* **Material provided**:
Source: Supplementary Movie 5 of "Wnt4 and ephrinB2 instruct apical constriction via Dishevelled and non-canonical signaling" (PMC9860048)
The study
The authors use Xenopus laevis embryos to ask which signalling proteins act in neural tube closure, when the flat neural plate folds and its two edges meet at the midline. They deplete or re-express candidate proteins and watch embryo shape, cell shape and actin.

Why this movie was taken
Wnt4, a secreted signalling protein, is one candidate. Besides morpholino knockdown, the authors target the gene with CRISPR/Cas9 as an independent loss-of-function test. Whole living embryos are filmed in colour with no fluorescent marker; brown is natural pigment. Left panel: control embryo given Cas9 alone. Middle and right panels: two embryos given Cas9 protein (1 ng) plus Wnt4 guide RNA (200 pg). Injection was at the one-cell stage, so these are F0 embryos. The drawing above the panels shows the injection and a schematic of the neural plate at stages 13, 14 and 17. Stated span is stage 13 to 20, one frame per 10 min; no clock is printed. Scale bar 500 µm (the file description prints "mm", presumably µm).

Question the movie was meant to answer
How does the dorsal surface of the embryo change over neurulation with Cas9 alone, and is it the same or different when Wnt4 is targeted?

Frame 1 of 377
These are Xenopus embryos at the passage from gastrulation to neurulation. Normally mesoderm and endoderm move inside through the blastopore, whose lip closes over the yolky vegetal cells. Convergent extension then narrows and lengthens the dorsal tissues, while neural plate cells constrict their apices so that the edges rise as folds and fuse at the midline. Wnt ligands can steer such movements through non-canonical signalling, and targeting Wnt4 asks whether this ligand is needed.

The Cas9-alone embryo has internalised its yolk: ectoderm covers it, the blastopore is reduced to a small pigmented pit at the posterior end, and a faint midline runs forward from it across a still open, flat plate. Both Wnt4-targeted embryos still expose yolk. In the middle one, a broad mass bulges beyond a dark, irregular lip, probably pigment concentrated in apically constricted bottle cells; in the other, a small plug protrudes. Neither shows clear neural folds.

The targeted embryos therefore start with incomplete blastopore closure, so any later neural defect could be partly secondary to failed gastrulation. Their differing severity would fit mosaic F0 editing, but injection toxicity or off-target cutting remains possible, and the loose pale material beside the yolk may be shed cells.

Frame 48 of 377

* **What is expected**:
All of the data above needs to be transcribed verbatim.

* **Output of the exercise**:
Source: Supplementary Movie 5 of "Wnt4 and ephrinB2 instruct apical constriction via Dishevelled and non-canonical signaling" (PMC9860048)
The study
The authors use Xenopus laevis embryos to ask which signalling proteins act in neural tube closure, when the flat neural plate folds and its two edges meet at the midline. They deplete or re-express candidate proteins and watch embryo shape, cell shape and actin.

Why this movie was taken
Wnt4, a secreted signalling protein, is one candidate. Besides morpholino knockdown, the authors target the gene with CRISPR/Cas9 as an independent loss-of-function test. Whole living embryos are filmed in colour with no fluorescent marker; brown is natural pigment. Left panel: control embryo given Cas9 alone. Middle and right panels: two embryos given Cas9 protein (1 ng) plus Wnt4 guide RNA (200 pg). Injection was at the one-cell stage, so these are F0 embryos. The drawing above the panels shows the injection and a schematic of the neural plate at stages 13, 14 and 17. Stated span is stage 13 to 20, one frame per 10 min; no clock is printed. Scale bar 500 µm (the file description prints "mm", presumably µm).

Question the movie was meant to answer
How does the dorsal surface of the embryo change over neurulation with Cas9 alone, and is it the same or different when Wnt4 is targeted?

Frame 1 of 377
These are Xenopus embryos at the passage from gastrulation to neurulation. Normally mesoderm and endoderm move inside through the blastopore, whose lip closes over the yolky vegetal cells. Convergent extension then narrows and lengthens the dorsal tissues, while neural plate cells constrict their apices so that the edges rise as folds and fuse at the midline. Wnt ligands can steer such movements through non-canonical signalling, and targeting Wnt4 asks whether this ligand is needed.

The Cas9-alone embryo has internalised its yolk: ectoderm covers it, the blastopore is reduced to a small pigmented pit at the posterior end, and a faint midline runs forward from it across a still open, flat plate. Both Wnt4-targeted embryos still expose yolk. In the middle one, a broad mass bulges beyond a dark, irregular lip, probably pigment concentrated in apically constricted bottle cells; in the other, a small plug protrudes. Neither shows clear neural folds.

The targeted embryos therefore start with incomplete blastopore closure, so any later neural defect could be partly secondary to failed gastrulation. Their differing severity would fit mosaic F0 editing, but injection toxicity or off-target cutting remains possible, and the loose pale material beside the yolk may be shed cells.

Frame 48 of 377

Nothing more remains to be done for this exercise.